Matriz de distâncias

# criar vetores coordenadas zs e zs0
xy = rbind(zs0[,1:2], dados[,1:2])

# matriz de distâncias
dij = as.matrix(dist(xy))

Matriz K

f_k = function( matd, c0, c1, a){
  
  # mat dist (zsi,zsj)
  dij_s = matd[-1,-1] 
  n = nrow(dij_s)
  
  # mod exponencial (zsi,zsj)
  gs = matrix(c0 + c1 * (1 - exp( - 3 * dij_s / a)),
              nrow = n); gs = round(gs,3)
  
  # matriz k (n+1 * n+1)
  k = rbind(gs, 1); k = cbind(k, 1)
  k [dim(k), dim(k)] = 0; k = round(k, 3)
  return(k)
}

Matriz M

f_m = function( matd, c0, c1, a){
  
  # mat dist (zs0,zs)
  dij_s0 = matd[-1,1] 
  n = nrow(matd)-1
  
  # mod exponencial (zs0,zs)
  gs0 = matrix(c0 + c1 * (1 - exp( - 3 * dij_s0 / a)),
               nrow = n); gs0 = round(gs0,3)
  
  # matriz m (n+1 * 1)
  m = c(gs0,1)
  m  = matrix(m, ncol = 1); m = round(m, 3)
  return(m)
}

Sistema de equações lineares

Calcular matrizes \(K\) e \(M\):

k = f_k (matd = dij, c0 = 0, c1 = 10, a = 15)
m = f_m (matd = dij, c0 = 0, c1 = 10, a = 15)

A solução do sistema de equações lineares de Kriging:

ik = solve(k)
w = ik %*% m

Ponderadores

O estimador impõe condição de não enviesamento:

# as.matrix(round(w[1:n],3), ncol = 1)
sum(w[1:n])
## [1] 1

mas não impõe que não haja ponderadores negativos (ou > 1):

w[w<0]
## [1] -0.002332029 -0.015113117 -0.006105471

Neste exercício há 3 ponderadores negativos.

O estimador linear de Kriging

# vetor n * 1 de lambdas
l = matrix(w[1:n], ncol = n)
# vetor n * 1 das amostras vizinhas
z = matrix(dados[,"zs"], nrow = n)
# produto escalar
v = l %*% z

A probabilidade de exceder o valor de corte é < 0:

round(v,3)
##        [,1]
## [1,] -0.019

Resultados no mapa

Id das amostras ( preto ), \(\lambda\) de valor positivo (verde) e negativo (vermelho), e probabilidade de excedência no nó (azul).

Conclusões

Uma amostra pode ter ponderador negativo quando outra amostra se encontra no seu caminho até ao nó (pontos colineares).

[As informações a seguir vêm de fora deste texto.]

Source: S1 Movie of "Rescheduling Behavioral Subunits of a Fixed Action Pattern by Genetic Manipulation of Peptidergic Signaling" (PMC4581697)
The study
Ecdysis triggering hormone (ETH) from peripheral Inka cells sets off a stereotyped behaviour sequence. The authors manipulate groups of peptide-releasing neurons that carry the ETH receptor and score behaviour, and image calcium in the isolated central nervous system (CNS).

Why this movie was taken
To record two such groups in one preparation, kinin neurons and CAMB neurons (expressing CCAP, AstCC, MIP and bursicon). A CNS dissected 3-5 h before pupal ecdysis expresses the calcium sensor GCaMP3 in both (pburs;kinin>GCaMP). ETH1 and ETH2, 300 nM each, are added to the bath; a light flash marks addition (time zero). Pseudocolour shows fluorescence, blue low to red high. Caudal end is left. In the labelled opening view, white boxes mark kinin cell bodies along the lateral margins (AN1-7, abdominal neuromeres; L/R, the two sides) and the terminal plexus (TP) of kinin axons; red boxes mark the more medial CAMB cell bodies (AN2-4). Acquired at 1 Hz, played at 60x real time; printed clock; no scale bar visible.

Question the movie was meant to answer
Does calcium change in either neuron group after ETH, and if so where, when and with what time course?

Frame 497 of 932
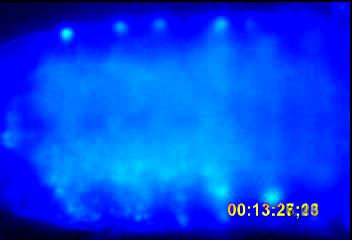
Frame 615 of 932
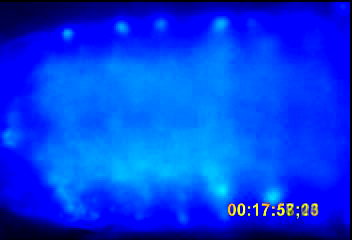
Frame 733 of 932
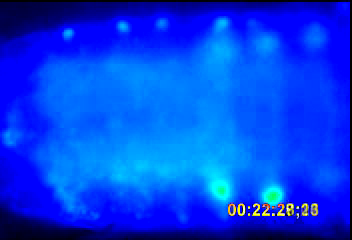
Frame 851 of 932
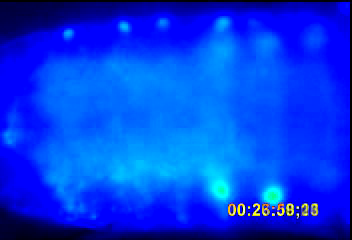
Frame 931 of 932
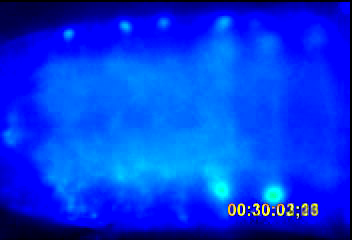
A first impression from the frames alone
CAMB cells enter one by one, sag partway, then climb again almost together. First entry is spread over almost 90 s, but my notes place the second rise of all six cells within about 25 s (near 21:00-21:25). The left AN2-3 cells and right AN2 look fainter at frame 691 than at 665 and are stronger again by 718. Spread entry followed by joint re-rise suggests that the cells become coupled once active, through their own peptides, gap junctions or a shared late input. The coupling is inference; the change in spread was measured in this one preparation.

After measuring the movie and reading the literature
Ecdysis neurons start singly, then brighten again
After the moulting hormone is added, six of six scored peptide-releasing neurons in one fly nervous system switch on one by one over about 90 seconds, dim, and brighten again within about 23 seconds of each other, but one of the six had already re-brightened a minute earlier, and by a permutation test the gain in togetherness is not secure in this one recording.

Ecdysis triggering hormone eventually switches on the CAMB neurons, whose peptides help start ecdysis. The first reader saw six of these cells enter one at a time, fade, then brighten almost together, and suggested that they become coupled.

The tests that the coupling claim most needs cannot be run: there is no second calcium movie, no manipulation, and no third round of bursts after 1300 s. The one sharper test available, shuffling first-to-second intervals among cells, did not clearly support tightening (p = 0.10 for six cells, 0.05-0.07 for five).

The sequence itself is real. In 6 of 6 cells calcium rises between 1116 and 1204 s (range 87.5 s), sags by 23-45% of its first peak, and rises again between 1260 and 1283 s (range 22.7 s). Steps are far above noise and survive local background subtraction. Terminal plexus and caudal neuropil stay flat; kinin somata rise only slightly, although the same traces record their earlier oscillations strongly.

The comparison of spreads needs correcting. AN4R, the earliest cell, had already re-risen at 1212 s, just after AN4L joined; its event at 1279 s is its third, and it is centred on its own soma. Using each cell's own second event, the spread is 70 s, and intervals are regular, 95 s with SD 8.6 s. In the other five cells spread halves, from 46 to 23 s, with order largely kept. The joint rise is also two sub-steps: right AN3 and AN2 first, the left cells with AN4R about 15 s later, each with a midline transient in the matching segment.

I infer that sag and re-rise are successive bursts. What times them is open. A similar private interval in each cell explains much (about 40%). A loosely shared drive or weak coupling (about 50%) better explains AN4R's early third burst and the paper's Fig 2B1, apparently another preparation, where 3 of 3 active cells rise near 21 min as AN4L first fires and 3 of 4 rise near 23 min despite unequal intervals. Peptides, gap junctions and common input cannot be told apart.

The source text says only that CAMB onset is less synchronous than kinin activity; the re-rise is plotted, not discussed. The nearest paper, PMC8716061, already reports CCAP oscillations of 50-200 s with partial coordination, strongest within a segment and poorly phase-locked. What is left as new is a possible tightening between first and second bursts, seen in one preparation and not secure.

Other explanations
1. Each cell repeats on a similar private interval of about 95 s from its own onset, no coupling, about 40%. For: interval SD 8.6 s; order preserved (rho 0.94, own second events); shuffle test not significant. Against: AN4R's early third event, AN4L's short interval, and aligned rises with unequal intervals in Fig 2B1. It is not a sustained rhythm either: no third round in 5 of 6 cells.
2. Shared late input rather than mutual coupling: a sub-case of the best explanation, not separable. Right-then-left sub-steps speak against one simultaneous pulse.
3. Focus, lamp or drift, under 5%. Against: TP and caudal neuropil flat, events segment- and side-specific. For: small kinin changes of +5 to +7.
4. Colour-map or compression artefact, under 2%: dim cells in the unsaturated palette show it too.
5. Light spread between cells, about 3%: AN4R's events peak on its own soma.

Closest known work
NEAREST: PMC8716061 (opened). 9-13 ETH-treated preparations, AN1-4 CCAP neurons: alpha cells oscillate at 50-200 s (mean 166 s in the 47% with a clear period), activity is significantly correlated, most strongly across a segment, with poor phase coordination. Same: repeated irregular bursts, partial coordination. Different: spread of first entry is not compared with spread of the next burst; that comparison is all that is left as new, and it is not secure here.
PMC5158135 (opened): alpha CCAP neurons give a barrage of spikes, beta neurons a sustained rise; EH and PBURS affect the response. Same: repeated spikes. Different: no re-alignment in the passages read.
PMC4581697 (source, opened): Fig 2B1 plots aligned re-rises without comment.
PMC5720592 (opened, passages): bursicon neurons drive alternating activity in receptor neurons; no CAMB-to-CAMB coupling in the passages read.
PMC3729985 (opened, passages): CCAP neurons have mixed local input and output (abstract); no direct coupling evidence found with my search words.

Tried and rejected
Focus, lamp and drift: not supported. Light spread from AN4L into AN4R: not supported. Permutation of intervals: did not reach p < 0.05. Search for a third round after 1300 s: none. Late slow residuals (22-30 min), after regressing out kinin and neuropil traces, still correlate at 0.34-0.79 in 13 of 15 CAMB pairs, but AN4R-AN2R is -0.21 and AN3R-AN2R 0.30; the smoothing leaves few independent samples, so this is weak support only. Right kinin cells lie under or beside the clock and were not used. A sharpness measure in a check was cut off and is not used.

Vimos neste exercício porquê e como pode influenciar negativamente os resultados.

Obviamente este problema não é exclusivo do Kriging normal da indicatriz, e pode ocorrer em qualquer variante do estimador de Kriging.

A solução mais simples consiste em “não mexer” nos ponderadores e substituir as probabilidades previstas por 0 (para probabilidades < 0) ou 1 (probabilidades > 1).